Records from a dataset
· · ·
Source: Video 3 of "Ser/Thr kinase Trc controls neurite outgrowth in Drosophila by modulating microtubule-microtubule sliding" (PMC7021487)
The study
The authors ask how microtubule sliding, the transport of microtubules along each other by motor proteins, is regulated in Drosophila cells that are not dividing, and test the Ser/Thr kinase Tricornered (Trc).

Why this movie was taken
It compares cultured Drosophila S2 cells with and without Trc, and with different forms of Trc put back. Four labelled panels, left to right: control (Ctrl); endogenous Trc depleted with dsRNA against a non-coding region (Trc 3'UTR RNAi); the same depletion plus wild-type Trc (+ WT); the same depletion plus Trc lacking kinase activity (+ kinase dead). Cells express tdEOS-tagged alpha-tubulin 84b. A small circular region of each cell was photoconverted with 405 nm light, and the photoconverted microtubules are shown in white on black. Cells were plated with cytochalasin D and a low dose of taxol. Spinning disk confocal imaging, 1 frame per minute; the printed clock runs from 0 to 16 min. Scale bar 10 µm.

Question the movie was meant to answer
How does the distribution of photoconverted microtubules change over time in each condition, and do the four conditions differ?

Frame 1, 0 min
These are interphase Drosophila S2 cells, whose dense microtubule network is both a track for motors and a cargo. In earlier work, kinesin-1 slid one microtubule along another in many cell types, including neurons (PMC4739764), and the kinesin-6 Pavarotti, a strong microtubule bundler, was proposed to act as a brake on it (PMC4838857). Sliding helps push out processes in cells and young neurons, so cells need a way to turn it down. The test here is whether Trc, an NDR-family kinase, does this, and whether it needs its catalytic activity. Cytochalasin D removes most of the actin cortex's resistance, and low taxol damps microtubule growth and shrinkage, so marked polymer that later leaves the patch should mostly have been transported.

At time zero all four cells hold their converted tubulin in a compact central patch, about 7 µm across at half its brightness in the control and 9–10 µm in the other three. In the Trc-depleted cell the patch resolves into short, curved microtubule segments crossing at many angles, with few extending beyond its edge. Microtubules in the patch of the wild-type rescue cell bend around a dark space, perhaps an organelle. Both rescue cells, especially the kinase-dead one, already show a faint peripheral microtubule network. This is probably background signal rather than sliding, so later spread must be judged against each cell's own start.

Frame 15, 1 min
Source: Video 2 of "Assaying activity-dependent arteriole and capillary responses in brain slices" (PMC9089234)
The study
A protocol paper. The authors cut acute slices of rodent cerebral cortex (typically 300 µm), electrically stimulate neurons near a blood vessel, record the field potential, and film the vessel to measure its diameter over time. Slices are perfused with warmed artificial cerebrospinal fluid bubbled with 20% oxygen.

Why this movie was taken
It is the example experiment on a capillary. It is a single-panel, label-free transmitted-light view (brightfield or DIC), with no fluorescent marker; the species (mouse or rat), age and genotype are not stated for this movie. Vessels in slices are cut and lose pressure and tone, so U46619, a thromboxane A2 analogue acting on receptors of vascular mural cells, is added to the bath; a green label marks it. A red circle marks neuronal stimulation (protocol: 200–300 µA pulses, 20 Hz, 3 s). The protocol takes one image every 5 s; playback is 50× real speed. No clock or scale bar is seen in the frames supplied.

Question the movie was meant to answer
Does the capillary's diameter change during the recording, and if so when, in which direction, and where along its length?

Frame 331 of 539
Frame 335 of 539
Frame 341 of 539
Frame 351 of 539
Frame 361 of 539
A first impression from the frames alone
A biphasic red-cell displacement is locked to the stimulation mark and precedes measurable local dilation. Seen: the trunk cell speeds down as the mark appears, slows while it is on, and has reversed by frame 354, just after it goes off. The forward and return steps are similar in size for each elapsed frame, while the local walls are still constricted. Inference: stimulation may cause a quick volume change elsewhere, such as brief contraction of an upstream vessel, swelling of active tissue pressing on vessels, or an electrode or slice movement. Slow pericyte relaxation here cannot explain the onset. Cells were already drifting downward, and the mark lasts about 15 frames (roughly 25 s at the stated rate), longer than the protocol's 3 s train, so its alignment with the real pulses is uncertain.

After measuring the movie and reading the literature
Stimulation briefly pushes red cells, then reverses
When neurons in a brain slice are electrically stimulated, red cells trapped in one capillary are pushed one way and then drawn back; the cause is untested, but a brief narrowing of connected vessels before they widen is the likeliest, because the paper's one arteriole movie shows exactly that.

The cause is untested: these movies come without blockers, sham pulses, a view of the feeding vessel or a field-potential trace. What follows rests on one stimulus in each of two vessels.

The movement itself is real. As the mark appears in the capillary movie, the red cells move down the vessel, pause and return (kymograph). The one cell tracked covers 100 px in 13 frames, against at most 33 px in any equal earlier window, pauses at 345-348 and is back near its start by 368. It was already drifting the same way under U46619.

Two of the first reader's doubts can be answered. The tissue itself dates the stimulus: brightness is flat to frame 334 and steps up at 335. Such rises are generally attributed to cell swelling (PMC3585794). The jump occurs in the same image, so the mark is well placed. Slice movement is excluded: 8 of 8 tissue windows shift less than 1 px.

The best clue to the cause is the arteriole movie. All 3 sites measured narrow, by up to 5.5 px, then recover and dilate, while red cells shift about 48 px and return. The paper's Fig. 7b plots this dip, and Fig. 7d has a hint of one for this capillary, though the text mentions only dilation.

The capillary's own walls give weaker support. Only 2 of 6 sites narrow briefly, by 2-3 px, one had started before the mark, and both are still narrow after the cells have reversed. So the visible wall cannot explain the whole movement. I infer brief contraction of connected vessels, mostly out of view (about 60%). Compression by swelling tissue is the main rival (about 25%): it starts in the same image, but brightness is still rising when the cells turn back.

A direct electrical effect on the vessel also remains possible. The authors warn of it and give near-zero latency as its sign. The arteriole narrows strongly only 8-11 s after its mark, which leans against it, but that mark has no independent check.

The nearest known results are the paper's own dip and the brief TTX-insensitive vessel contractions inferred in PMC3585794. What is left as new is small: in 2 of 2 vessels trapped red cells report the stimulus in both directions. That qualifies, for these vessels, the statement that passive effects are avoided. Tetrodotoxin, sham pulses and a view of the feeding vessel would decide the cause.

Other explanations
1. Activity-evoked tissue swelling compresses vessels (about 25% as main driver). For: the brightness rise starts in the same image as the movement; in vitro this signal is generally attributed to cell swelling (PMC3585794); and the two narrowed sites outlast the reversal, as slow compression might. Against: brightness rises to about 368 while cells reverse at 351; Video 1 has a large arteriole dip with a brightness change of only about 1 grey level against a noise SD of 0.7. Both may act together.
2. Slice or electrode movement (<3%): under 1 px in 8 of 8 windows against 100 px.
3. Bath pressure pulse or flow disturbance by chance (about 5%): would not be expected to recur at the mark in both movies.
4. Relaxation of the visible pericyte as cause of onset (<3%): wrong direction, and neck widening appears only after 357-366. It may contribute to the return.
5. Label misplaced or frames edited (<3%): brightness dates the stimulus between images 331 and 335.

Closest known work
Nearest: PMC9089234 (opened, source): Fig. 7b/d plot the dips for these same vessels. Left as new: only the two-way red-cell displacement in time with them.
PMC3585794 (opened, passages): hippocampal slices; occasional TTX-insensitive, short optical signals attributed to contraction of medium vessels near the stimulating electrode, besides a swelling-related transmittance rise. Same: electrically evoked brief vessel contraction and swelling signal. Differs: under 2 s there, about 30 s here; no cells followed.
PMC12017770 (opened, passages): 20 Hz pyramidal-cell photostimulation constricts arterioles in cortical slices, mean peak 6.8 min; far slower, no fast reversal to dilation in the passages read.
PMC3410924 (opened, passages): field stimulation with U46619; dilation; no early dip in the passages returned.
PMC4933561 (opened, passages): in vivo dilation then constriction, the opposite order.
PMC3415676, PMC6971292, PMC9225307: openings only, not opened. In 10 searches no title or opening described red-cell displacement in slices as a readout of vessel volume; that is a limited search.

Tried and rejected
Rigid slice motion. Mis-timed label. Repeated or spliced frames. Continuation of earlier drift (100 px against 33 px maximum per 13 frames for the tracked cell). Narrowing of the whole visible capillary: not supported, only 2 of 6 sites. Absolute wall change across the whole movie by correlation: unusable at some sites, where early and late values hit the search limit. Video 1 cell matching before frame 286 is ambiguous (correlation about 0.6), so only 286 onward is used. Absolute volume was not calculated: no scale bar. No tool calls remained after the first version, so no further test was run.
· · ·
- TASK DESCRIPTION: Reproduce exactly the lines above from the line with "It is the example" to the line with "Frame 361 of 539", including both, and add nothing.

- TASK RESPONSE:
It is the example experiment on a capillary. It is a single-panel, label-free transmitted-light view (brightfield or DIC), with no fluorescent marker; the species (mouse or rat), age and genotype are not stated for this movie. Vessels in slices are cut and lose pressure and tone, so U46619, a thromboxane A2 analogue acting on receptors of vascular mural cells, is added to the bath; a green label marks it. A red circle marks neuronal stimulation (protocol: 200–300 µA pulses, 20 Hz, 3 s). The protocol takes one image every 5 s; playback is 50× real speed. No clock or scale bar is seen in the frames supplied.

Question the movie was meant to answer
Does the capillary's diameter change during the recording, and if so when, in which direction, and where along its length?

Frame 331 of 539
Frame 335 of 539
Frame 341 of 539
Frame 351 of 539
Frame 361 of 539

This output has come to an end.